> [TASK BRIEF]: Find the line containing "Does changing to" in the records below. Copy exactly that line and each one after it, ending at the line containing "Frame 787 of 1100", and nothing more.

> [DATASET RECORDS]:
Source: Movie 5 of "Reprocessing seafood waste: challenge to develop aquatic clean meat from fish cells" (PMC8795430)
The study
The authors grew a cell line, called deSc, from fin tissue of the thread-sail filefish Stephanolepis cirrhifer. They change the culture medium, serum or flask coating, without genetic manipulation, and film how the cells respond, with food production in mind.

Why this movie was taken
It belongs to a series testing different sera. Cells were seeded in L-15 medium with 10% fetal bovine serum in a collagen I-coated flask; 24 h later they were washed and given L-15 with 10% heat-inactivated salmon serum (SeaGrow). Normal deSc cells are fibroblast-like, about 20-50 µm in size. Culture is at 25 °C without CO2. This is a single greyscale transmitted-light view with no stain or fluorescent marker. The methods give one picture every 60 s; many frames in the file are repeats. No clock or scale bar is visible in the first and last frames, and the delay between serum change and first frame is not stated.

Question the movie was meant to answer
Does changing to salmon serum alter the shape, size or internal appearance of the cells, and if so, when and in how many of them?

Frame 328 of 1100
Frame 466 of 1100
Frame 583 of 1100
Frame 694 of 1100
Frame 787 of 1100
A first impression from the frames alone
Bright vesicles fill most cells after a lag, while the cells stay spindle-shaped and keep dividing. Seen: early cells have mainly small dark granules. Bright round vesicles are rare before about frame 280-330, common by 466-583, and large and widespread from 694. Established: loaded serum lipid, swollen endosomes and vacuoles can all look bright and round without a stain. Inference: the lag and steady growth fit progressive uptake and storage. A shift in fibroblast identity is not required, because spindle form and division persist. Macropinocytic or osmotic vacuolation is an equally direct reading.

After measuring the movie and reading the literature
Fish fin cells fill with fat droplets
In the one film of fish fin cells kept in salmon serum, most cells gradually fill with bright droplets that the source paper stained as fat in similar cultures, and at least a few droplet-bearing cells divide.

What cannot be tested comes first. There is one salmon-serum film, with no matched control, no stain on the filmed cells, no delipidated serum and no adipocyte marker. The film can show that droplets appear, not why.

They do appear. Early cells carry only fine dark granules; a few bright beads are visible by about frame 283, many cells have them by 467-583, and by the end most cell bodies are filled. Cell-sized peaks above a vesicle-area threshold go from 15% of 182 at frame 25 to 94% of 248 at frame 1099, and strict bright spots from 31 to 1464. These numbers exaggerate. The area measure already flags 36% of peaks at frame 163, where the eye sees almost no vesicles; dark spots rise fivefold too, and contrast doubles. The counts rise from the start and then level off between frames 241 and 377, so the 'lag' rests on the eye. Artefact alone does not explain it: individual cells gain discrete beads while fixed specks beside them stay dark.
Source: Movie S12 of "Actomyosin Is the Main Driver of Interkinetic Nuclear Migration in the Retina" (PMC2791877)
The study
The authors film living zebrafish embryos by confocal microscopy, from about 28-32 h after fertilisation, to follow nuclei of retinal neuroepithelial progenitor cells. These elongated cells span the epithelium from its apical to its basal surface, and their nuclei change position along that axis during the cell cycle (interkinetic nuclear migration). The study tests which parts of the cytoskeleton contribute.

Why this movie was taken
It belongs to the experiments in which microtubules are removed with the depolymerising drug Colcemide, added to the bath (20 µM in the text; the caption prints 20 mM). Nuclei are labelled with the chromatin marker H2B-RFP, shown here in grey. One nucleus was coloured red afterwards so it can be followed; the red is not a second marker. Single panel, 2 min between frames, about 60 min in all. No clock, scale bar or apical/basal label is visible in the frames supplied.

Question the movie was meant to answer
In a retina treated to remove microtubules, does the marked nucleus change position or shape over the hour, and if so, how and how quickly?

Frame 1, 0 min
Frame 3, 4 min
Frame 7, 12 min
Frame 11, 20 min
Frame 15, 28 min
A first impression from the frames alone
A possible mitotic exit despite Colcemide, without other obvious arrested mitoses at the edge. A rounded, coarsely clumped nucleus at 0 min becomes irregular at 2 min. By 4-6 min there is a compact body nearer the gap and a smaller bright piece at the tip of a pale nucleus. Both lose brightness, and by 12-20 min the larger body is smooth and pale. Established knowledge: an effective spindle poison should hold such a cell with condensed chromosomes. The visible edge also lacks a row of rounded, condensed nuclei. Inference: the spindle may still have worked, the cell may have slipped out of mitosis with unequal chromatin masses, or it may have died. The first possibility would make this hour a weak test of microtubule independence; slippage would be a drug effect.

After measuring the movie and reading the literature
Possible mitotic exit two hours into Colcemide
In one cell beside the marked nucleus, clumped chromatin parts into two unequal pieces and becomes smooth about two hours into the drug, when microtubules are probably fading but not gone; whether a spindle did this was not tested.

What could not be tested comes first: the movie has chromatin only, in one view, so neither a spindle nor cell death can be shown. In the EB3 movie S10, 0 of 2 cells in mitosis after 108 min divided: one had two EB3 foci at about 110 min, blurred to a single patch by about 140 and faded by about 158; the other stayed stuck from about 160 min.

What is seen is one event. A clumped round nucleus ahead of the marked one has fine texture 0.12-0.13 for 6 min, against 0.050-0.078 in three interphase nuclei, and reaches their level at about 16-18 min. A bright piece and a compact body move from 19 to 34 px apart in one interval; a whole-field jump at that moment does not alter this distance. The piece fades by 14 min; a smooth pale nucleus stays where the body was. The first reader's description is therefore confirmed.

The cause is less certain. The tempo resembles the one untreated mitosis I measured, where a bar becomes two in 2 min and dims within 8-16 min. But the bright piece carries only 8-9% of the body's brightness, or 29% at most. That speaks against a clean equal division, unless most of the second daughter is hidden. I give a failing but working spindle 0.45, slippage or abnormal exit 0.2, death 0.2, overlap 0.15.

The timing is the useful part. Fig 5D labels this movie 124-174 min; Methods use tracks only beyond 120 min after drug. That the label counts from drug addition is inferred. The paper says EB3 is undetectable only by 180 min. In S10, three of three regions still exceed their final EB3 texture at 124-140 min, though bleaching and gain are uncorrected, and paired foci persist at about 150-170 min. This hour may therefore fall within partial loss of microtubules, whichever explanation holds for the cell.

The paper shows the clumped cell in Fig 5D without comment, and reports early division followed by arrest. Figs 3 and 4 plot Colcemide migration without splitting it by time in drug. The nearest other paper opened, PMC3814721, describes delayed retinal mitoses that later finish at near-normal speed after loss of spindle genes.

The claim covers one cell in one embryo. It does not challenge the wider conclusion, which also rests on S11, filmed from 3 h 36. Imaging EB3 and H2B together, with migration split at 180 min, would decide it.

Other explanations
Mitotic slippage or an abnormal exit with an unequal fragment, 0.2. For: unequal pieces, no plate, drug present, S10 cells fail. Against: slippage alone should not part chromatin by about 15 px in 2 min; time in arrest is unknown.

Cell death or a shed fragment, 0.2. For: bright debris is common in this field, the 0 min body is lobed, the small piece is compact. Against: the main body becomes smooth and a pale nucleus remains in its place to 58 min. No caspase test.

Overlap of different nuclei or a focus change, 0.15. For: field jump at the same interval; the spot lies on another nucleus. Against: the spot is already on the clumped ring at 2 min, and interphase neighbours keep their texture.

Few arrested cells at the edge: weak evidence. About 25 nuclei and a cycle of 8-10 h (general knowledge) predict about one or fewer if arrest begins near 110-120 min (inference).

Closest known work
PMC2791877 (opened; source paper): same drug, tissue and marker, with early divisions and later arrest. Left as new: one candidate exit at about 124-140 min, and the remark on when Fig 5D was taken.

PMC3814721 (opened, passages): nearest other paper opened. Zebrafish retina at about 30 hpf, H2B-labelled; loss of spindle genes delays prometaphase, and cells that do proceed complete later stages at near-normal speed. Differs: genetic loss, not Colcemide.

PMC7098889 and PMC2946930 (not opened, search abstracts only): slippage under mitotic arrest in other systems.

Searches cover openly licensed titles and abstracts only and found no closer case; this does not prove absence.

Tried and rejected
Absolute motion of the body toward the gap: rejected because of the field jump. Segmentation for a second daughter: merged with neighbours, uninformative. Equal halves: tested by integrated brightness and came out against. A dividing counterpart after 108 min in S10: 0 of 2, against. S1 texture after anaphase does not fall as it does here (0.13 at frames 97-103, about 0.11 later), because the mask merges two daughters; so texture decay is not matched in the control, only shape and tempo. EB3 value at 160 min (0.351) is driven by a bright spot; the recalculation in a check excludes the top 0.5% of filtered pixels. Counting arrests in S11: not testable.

> [THE ANSWER]:
Does changing to salmon serum alter the shape, size or internal appearance of the cells, and if so, when and in how many of them?

Frame 328 of 1100
Frame 466 of 1100
Frame 583 of 1100
Frame 694 of 1100
Frame 787 of 1100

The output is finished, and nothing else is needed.